—Eso... eso no está permitido por las reglas del hospital —balbuceó el abogado, con evidente nerviosismo.
Sergio explotó, con el ceño bien marcado.
—¿Y a ti qué te importan las reglas del hospital? ¡Ve y dile al doctor de una vez!
...
Ya en el hospital.
Sergio, impaciente, fue directo a buscar al médico encargado.
—¿No tienen alguna manera de hacer que el viejo despierte? —preguntó con voz dura.
El doctor lo miró, inseguro, tragando saliva.
—Lo siento, señor, el estado del señor César ya...
—¡No quiero excusas! ¡Usen el método que sea, pero tiene que despertar! —Sergio apretó los dientes, su mirada se clavaba en el médico con desesperación.
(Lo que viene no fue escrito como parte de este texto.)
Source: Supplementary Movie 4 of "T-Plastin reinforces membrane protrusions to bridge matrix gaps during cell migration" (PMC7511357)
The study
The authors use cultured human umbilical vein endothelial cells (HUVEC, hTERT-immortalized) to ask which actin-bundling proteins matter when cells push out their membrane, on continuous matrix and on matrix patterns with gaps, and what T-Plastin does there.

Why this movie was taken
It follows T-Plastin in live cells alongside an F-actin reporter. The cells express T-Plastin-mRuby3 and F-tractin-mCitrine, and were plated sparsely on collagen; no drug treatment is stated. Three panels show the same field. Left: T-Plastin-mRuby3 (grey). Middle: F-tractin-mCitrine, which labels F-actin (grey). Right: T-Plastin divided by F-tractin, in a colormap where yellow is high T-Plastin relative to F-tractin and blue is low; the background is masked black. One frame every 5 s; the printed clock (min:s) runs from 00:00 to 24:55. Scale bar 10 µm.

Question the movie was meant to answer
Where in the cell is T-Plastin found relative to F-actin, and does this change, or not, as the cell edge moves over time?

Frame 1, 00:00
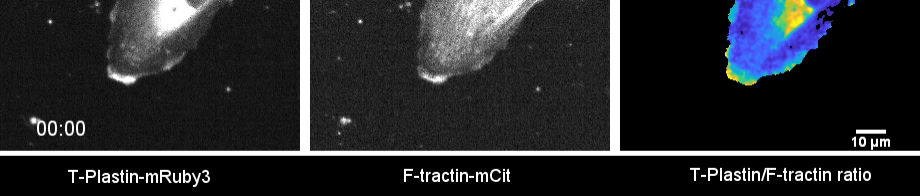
A migrating endothelial cell advances by polymerizing actin against its membrane: Arp2/3 builds branched filaments in thin lamellipodia, and the network flows rearward, disassembles and merges with contractile bundles anchored through adhesions to collagen. T-Plastin crosslinks neighbouring filaments through paired actin-binding domains, which from other work should stiffen a network so that it pushes rather than buckles. F-tractin reports filaments in general, so the ratio asks where T-Plastin exceeds what actin density alone would predict, and whether that pattern follows the edge as it moves.

Here one end of a single HUVEC is in view, its edge free of neighbours. F-actin fills this end with fine, roughly lengthwise fibres and is concentrated at a short cap on the tip. T-Plastin is also concentrated there, and more steeply: the ratio is high in a narrow rim at the tip and in a second patch along the flank, but low over the fibre-rich lamella behind. The cell therefore already holds T-Plastin preferentially at certain stretches of its edge, probably young protrusive actin, though one frame cannot show whether they are advancing. The high ratio deeper in the cell body probably reflects unbound T-Plastin in thick cytoplasm rather than enrichment on filaments.

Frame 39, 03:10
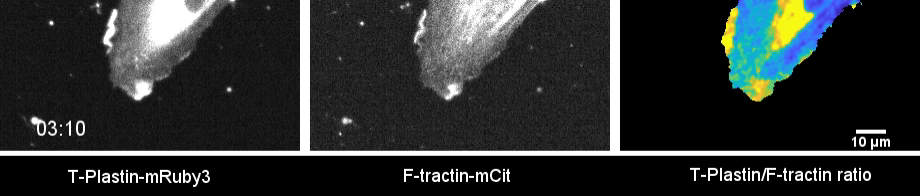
The tip is protruding: its point gains about 5 µm in three minutes, and T-Plastin travels with the advancing actin, which fits the earlier guess that the rim is young protrusive network. The T-Plastin-rich cap is remade several times on the way. It spreads around the tip and its corners by 00:30, draws in by 01:00, builds again until about 02:05, and by 03:10 has shrunk to a compact knob as the tip narrows. Where the cap is lost, T-Plastin drops with F-actin to lamella-like levels, so T-Plastin probably exchanges quickly and marks current assembly rather than leaving a persistent scaffold.

Along one flank, edge patches come and go, and by 03:10 a strong ribbon of both proteins lies there with a high ratio, probably a ruffle or new lamellipodium. The knob's ratio, by contrast, falls from its earlier maximum although both proteins remain dense, so enrichment is not simply fixed by actin density; the knob may be folded or ageing network.

The lamella's ratio rises broadly, mostly in the first minute, because T-Plastin signal climbs while F-tractin stays steady. Stationary debris outside the cell brightens to a similar degree in the T-Plastin channel alone, so this rise is mostly an imaging effect, and the contrast between edge and lamella is safer to read than absolute values.

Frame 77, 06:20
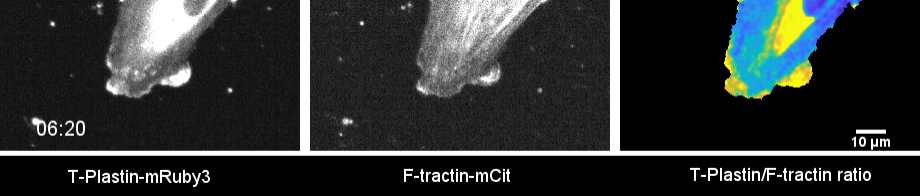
The cell stops advancing along its axis and moves its protrusive activity to the two corners of the tip. The knob and the flank ribbon are gone by 03:40. A lobe then grows from the opposite flank from about 04:15, and a second builds at the other corner by 04:45, while the tip between them gains no ground. T-Plastin relocates within tens of seconds, supporting rapid exchange onto newly assembling actin.

The lobes are out of step. At 05:50 the corner lobe swells while the flank lobe flattens into a dense ribbon, probably a fold or partial retraction; by 06:20 the flank lobe has bulged out again and the corner lobe's ratio has fallen. At 05:50 the corner lobe is rich in T-Plastin but only modest in F-tractin, so enrichment does not require the densest F-actin. Unbound T-Plastin in a thick lobe could contribute.

The lamella's ratio stays nearly level through these minutes, so the swings belong to the lobes rather than to a field-wide drift in either signal.

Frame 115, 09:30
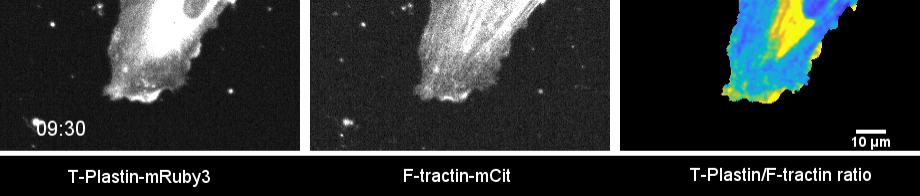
The cell converts one protrusion into lamella and shifts its activity along the tip. Both lobes are strongly T-Plastin-rich at 06:50. The flank lobe then compacts into a small, F-actin-dense knob with an intermediate ratio by 07:55, and by 08:25 only a faint trace of it is left. The cell keeps roughly three quarters of that ground: the notch above the lobe has filled in with lamella whose ratio is low, so T-Plastin left while the cell area stayed. Probably the protrusive network was disassembled or remodelled, and adhesions, unlabelled here, held the margin.

Meanwhile the corner lobe swells to a smooth, round bulge at 08:25 and collapses by 09:00, its T-Plastin and ratio falling. Its roundness could suggest a bleb, but F-actin is also dense there, so a folded ruffle fits too. T-Plastin then builds in a ribbon midway along the tip, which bulges slightly by 09:30, while a small patch appears on the flank. Enrichment again follows transient edge activity, with only about 1–2 µm of net tip advance.

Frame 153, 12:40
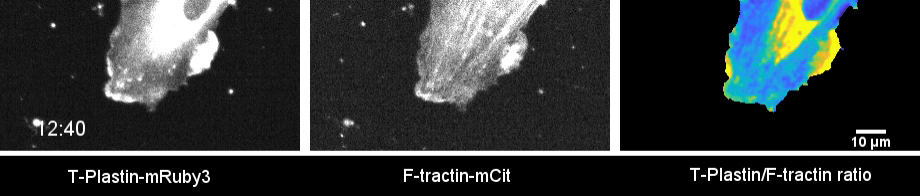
The cell keeps switching protrusions on and off independently around its end, and T-Plastin follows each one. The ribbon on the tip swells by 10:35, pushes into a wedge by 11:05 and rounds into a dense knob at 11:35. By 12:10 it has collapsed to a small spike with a low ratio, so most T-Plastin left within 35 s while some F-actin and membrane stayed, again pointing to rapid exchange. In other cells the related L-plastin recovers by 89% within 20 s of bleaching (PMC2821400).

By then the neighbouring corner has a broad, T-Plastin-rich lobe with only modest F-tractin. By 12:25 it has flattened into a thin, actin-dense ribbon whose ratio is still high, and by 12:40 the ratio has dropped while F-actin remains dense. This repeats the earlier pattern, but T-Plastin falls some 15 s after the actin compacts, so compaction itself probably does not expel it; lobe thickness could contribute.

On the flank, a small patch lengthens into an actin-dense ribbon with an intermediate ratio, then swells about 6 µm outward between 12:10 and 12:40, and its ratio rises along the new margin. It was active alongside the tip, so these sites need not simply compete for T-Plastin.

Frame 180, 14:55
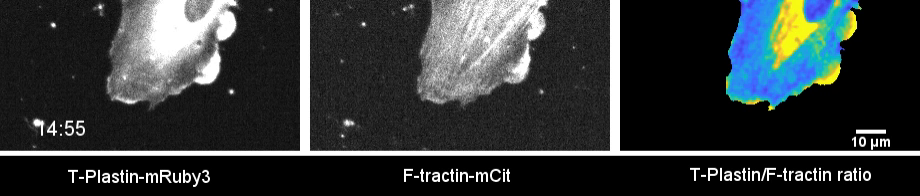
The cell now concentrates its protrusive activity along one flank and widens there, while the tip stays put. By 13:00 the flank lobe has flattened and spread lengthwise into a ribbon rich in T-Plastin and F-actin, with a high ratio along much of it; by 13:25 the ribbon has swollen into rounded lobes. It flattens and thickens again, then by 14:55 resolves into two separate bulges, with little T-Plastin on the edge between them. Assembly was probably sustained at two sites and shut down in between.

The margin below the original lobe moves outward by several micrometres. Much of the ground that lobe occupied is now T-Plastin-poor lamella, so T-Plastin stays with the new margin instead of remaining on older network. At 14:30 the upper ribbon is actin-dense but only intermediate in ratio; at 14:55 the rounded lobes are high again. That repeats the expansion–compaction pattern, although lobe thickness still cannot be excluded.

The opposite corner loses its enrichment by 13:00 and regains only a small patch. The tip spike persists, mostly at low ratio, so a projecting edge alone does not recruit T-Plastin.

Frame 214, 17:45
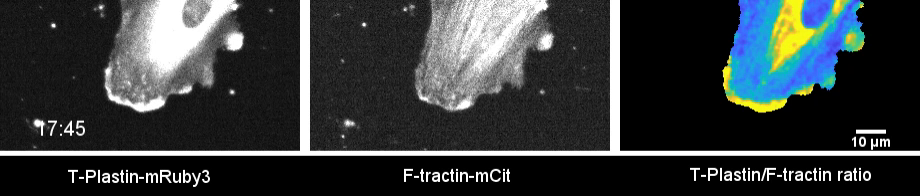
The cell shifts its protrusive activity from the flank back to the tip. The lower flank lobe compacts by 15:25 into a knob dense in F-actin and T-Plastin, with an intermediate ratio, then shrinks until by 17:45 only a T-Plastin-poor, low-ratio projection remains between notches. This loss takes over two minutes, so departure is not always as quick as at the tip earlier; T-Plastin probably lingers while dense actin persists. The upper lobe keeps cycling instead: compact at 15:25, it swells again by 15:50 with a high ratio along its outer rim, then compacts over the next two minutes to a round knob of intermediate ratio.

At the tip, T-Plastin lines one corner by 15:50, fluctuates, then builds a small lobe by 16:50. This broadens into a crescent at 17:15 and a nearly continuous rim around the corner by 17:45, advancing the margin about 2–3 µm and absorbing the old spike. The ratio is highest here although F-actin is denser in the flank knob, again linking enrichment to expansion.

T-Plastin spots also appear behind the tip, some matching F-actin: perhaps dorsal ruffles or endocytic structures.

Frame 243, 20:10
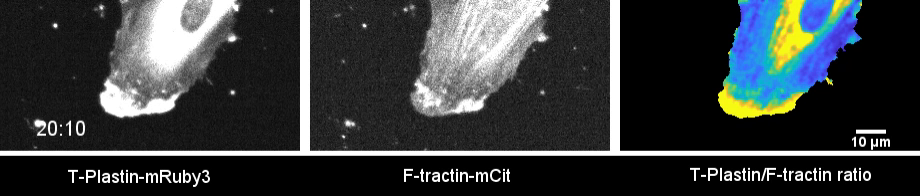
The cell now concentrates its protrusion at the tip and withdraws the flank. The flank margin pulls in by up to about 7 µm, losing roughly 60 µm² and gaining almost nothing, and leaves thin spikes, probably retraction fibres. Its actin-dense knob shrinks to a bright point of low ratio, so F-actin outlasts T-Plastin enrichment where the edge retracts. Losing these sites may free actin subunits and T-Plastin for the tip, though the two regions were active together earlier.

The tip assembles in pulses. By 18:10 the rim has thickened rearward into a wedge with dense F-actin arcs and a partly intermediate ratio, while the corner loses T-Plastin; this looks like a ruffle folding back. T-Plastin returns at the corner by 19:00, joins the tip in a continuous, high-ratio band at 19:20, splits around a T-Plastin-poor notch at 19:45 and rejoins by 20:10 as a broad cap. These cycles carry much of the tip forward 2–4 µm, a large step for this cell, though the repeated splitting suggests that some assembly goes into ruffling.

The cap's ratio is high both over its patchy, modest F-actin and over a denser stretch beside it, so enrichment follows the newly expanded network rather than actin density; its thickness could contribute.

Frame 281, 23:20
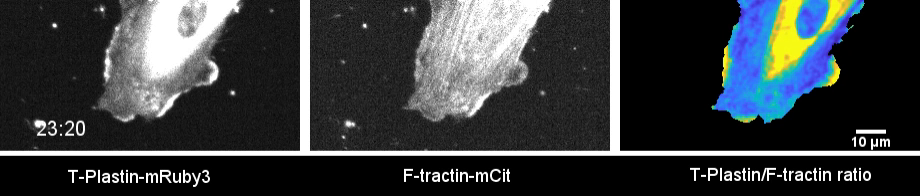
The cell dismantles its tip cap and restarts protrusion elsewhere, including on both flanks. By 20:40 the cap splits into two dense patches, and at 21:15 T-Plastin and F-actin form a ribbon along the tip. This breaks into a corner knob and a lobe at 21:45. The lobe shrinks, and by 22:50 the tip has lost nearly all its enrichment. The cell nevertheless keeps about 95% of the cap's ground as low-ratio lamella, so T-Plastin is not needed at high level to hold the margin; adhesions probably do that. The upper part of one flank, also T-Plastin-poor, meanwhile withdraws by up to about 6 µm, its bright point drawn inward and trailing a retraction fibre. A margin without enrichment can therefore hold or retract, so something else probably decides which.

By 23:20 T-Plastin lines a strip on the opposite flank, and a small point lower on the withdrawing flank has rounded within 30 s into a bulge several micrometres wide. Both have high ratios over modest F-actin. In the bulge T-Plastin is strongest at the rim, which fits recruitment to new edge network better than lobe thickness alone. A ribbon beside the tip is rich in both proteins but lower in ratio, so dense actin alone does not set enrichment.

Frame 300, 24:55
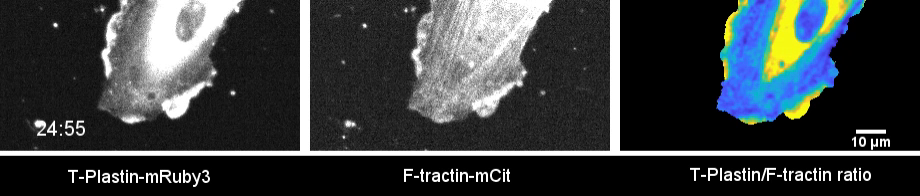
The cell revives the ribbon beside its tip as a large protrusion. Until 24:10 the ribbon shifts and compacts, dense in T-Plastin and F-actin with a mostly intermediate ratio. It swells by 24:25, extends along the margin by 24:40, and by 24:55 is a rounded lobe several micrometres across, with a high ratio especially outward. A compacted site can therefore resume expansion and regain enrichment, probably through new assembly, though lobe thickness may add to the signal.

The neighbouring flank bulge shrinks and loses its enrichment as the margin between it and the lobe fills in. On the opposite flank, T-Plastin breaks into patches, some forming small bulges, and rejoins as a long ribbon as the margin advances up to about 3 µm and loses almost no ground; a short rim also returns at the tip.

A small round region behind the tip stays poor in T-Plastin throughout, and F-tractin dips there too, so it is probably a compartment that excludes cytoplasm, such as a vacuole or macropinosome.

Across the movie, T-Plastin enrichment at the edge moves with active protrusions, while the fibre-rich lamella stays low. This shows association; it does not test whether T-Plastin drives protrusion.

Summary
This endothelial cell pushes its edge outward by assembling actin in short-lived protrusions, and T-Plastin, a filament crosslinker, concentrates in them while they are active. At 00:00 T-Plastin rims the tip. By 06:20 protrusion has moved to lobes at the tip corner and one flank, by 14:55 to two bulges on a flank, and by 20:10 to a broad cap on the tip. By 24:55 that cap is gone, and T-Plastin marks a new lobe beside the tip and an advancing ribbon on the opposite flank.

When a protrusion stops, T-Plastin leaves within tens of seconds to a few minutes. The ground often remains as T-Plastin-poor lamella with lengthwise actin fibres, but one flank withdraws between 17:45 and 22:50, leaving retraction fibres. Through these partly wasted pulses the tip still gains roughly 10–12 µm in 25 minutes. The nucleus, at the edge of view from the start, moves forward by nearly as much (about 6 µm of it after 14:55), so the cell body follows.

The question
T-Plastin overlaps F-actin but is enriched relative to it mainly at protruding edges. The ratio is low over the fibre-rich lamella. Around the whole margin it is lowest where the edge is still, somewhat higher where it retracts and highest where it advances, and this order holds between stretches of similar F-tractin signal. The pattern changes as the edge moves: enrichment appears with new lobes, travels with them and fades when they compact or stop (06:20, 14:55, 20:10, 24:55; the cap's loss between 20:10 and 22:50 is clearest).

The movie answers this clearly for the edge of this one cell, but only partly overall. T-Plastin signal climbs even on stationary debris in the first minutes, so the early rise in ratio is mostly an imaging effect. The high ratio around the nucleus probably reflects unbound T-Plastin in thick cytoplasm, and lobe thickness may inflate edge values. The movie cannot show whether T-Plastin drives protrusion.

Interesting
The ratio often falls when a lobe compacts, although F-actin stays dense (07:55, 12:40, 15:25), and rises on re-expansion (15:50, 24:25–24:55). T-Plastin may prefer young filaments, with other crosslinkers taking over later; in melanoma-cell filopodia T-Plastin is stronger distally and α-actinin proximally (PMC2910478). Local calcium is an alternative, since calcium inhibits T-Plastin bundling and mutants with altered calcium sensitivity shift between lamellipodia and adhesions (PMC7244493). Moderately sure of the pattern, less of the cause. Test: add a volume marker, photobleach T-Plastin in each phase, and co-image α-actinin and calcium.

The cell keeps about 95% of the cap's ground after T-Plastin leaves (20:10–22:50), while a T-Plastin-poor flank withdraws. Adhesions may decide which margin holds, with T-Plastin helping more in pushing than in holding. It is not strictly required for pushing: in this study a T-Plastin knockout cell on patterned stripes still spreads across gaps. Confident of the retention; the mechanism is a guess. Test: image paxillin, and deplete T-Plastin acutely during and after protrusion.

The nucleus is T-Plastin-poor while the surrounding cytoplasm is rich (20:10, 24:55), as in the study's other two T-Plastin recordings. Active export or simple exclusion could explain this. Confident of the depletion, unsure of the cause. Test: block export with leptomycin B, and compare with free mRuby3 and endogenous staining.

Solo si César despertaba, podía hacer que cambiara el testamento. Que todo volviera a estar bajo su control.
—¿Qué pasa? ¿No te bastó con intentar matarlo una vez? ¿Ahora quieres intentarlo de nuevo? —Agustín apareció, soltando una risa burlona, mientras avanzaba con Fabiola del brazo.
Al haberse declarado la situación crítica, era lógico que todos fueran avisados.
Agustín y Fabiola llegaron, y al poco tiempo también Gastón.
Gastón se apoyó contra la pared, el rostro sombrío, sin apartar la mirada de Sergio.
Ya no tenía remedio... El abuelo lo había sacado de la cárcel para que no muriera tras las rejas, y aun así, Sergio seguía cegado por la avaricia.
—¡Agustín! —Sergio lo miró furioso, aunque en el fondo le temía y no se atrevía a enfrentarlo directamente.
—El viejo quiere hacer el testamento y dejarme todo, Agustín. Las acciones del Grupo Lucero son de mi hijo, la fortuna y las propiedades son mías. Tú ya fuiste, el viejo no te va a dejar ni un peso. Ni en esta vida ni en la otra vas a lograr levantarte de nuevo —vociferó Sergio, girando de nuevo hacia el médico—. ¡Hazlo despertar! ¡Ya!
—Usen una inyección para el corazón, ¡rápido! —dijo, aferrándose al cuello de la bata del doctor.
—Perdón, pero eso solo lo pondría en peligro... —el médico ya sudaba frío—. Don César no aguantaría algo así.
—¡No me importa! ¡Quiero que despierte, que esté lúcido para firmar el testamento! —Sergio ya había perdido el control.
Agustín lo observó con desdén y, sin soltar la mano de Fabiola, se sentó junto a ella en las bancas de la sala.
Como el abuelo estaba grave, la familia Barrera fue llegando uno tras otro al hospital.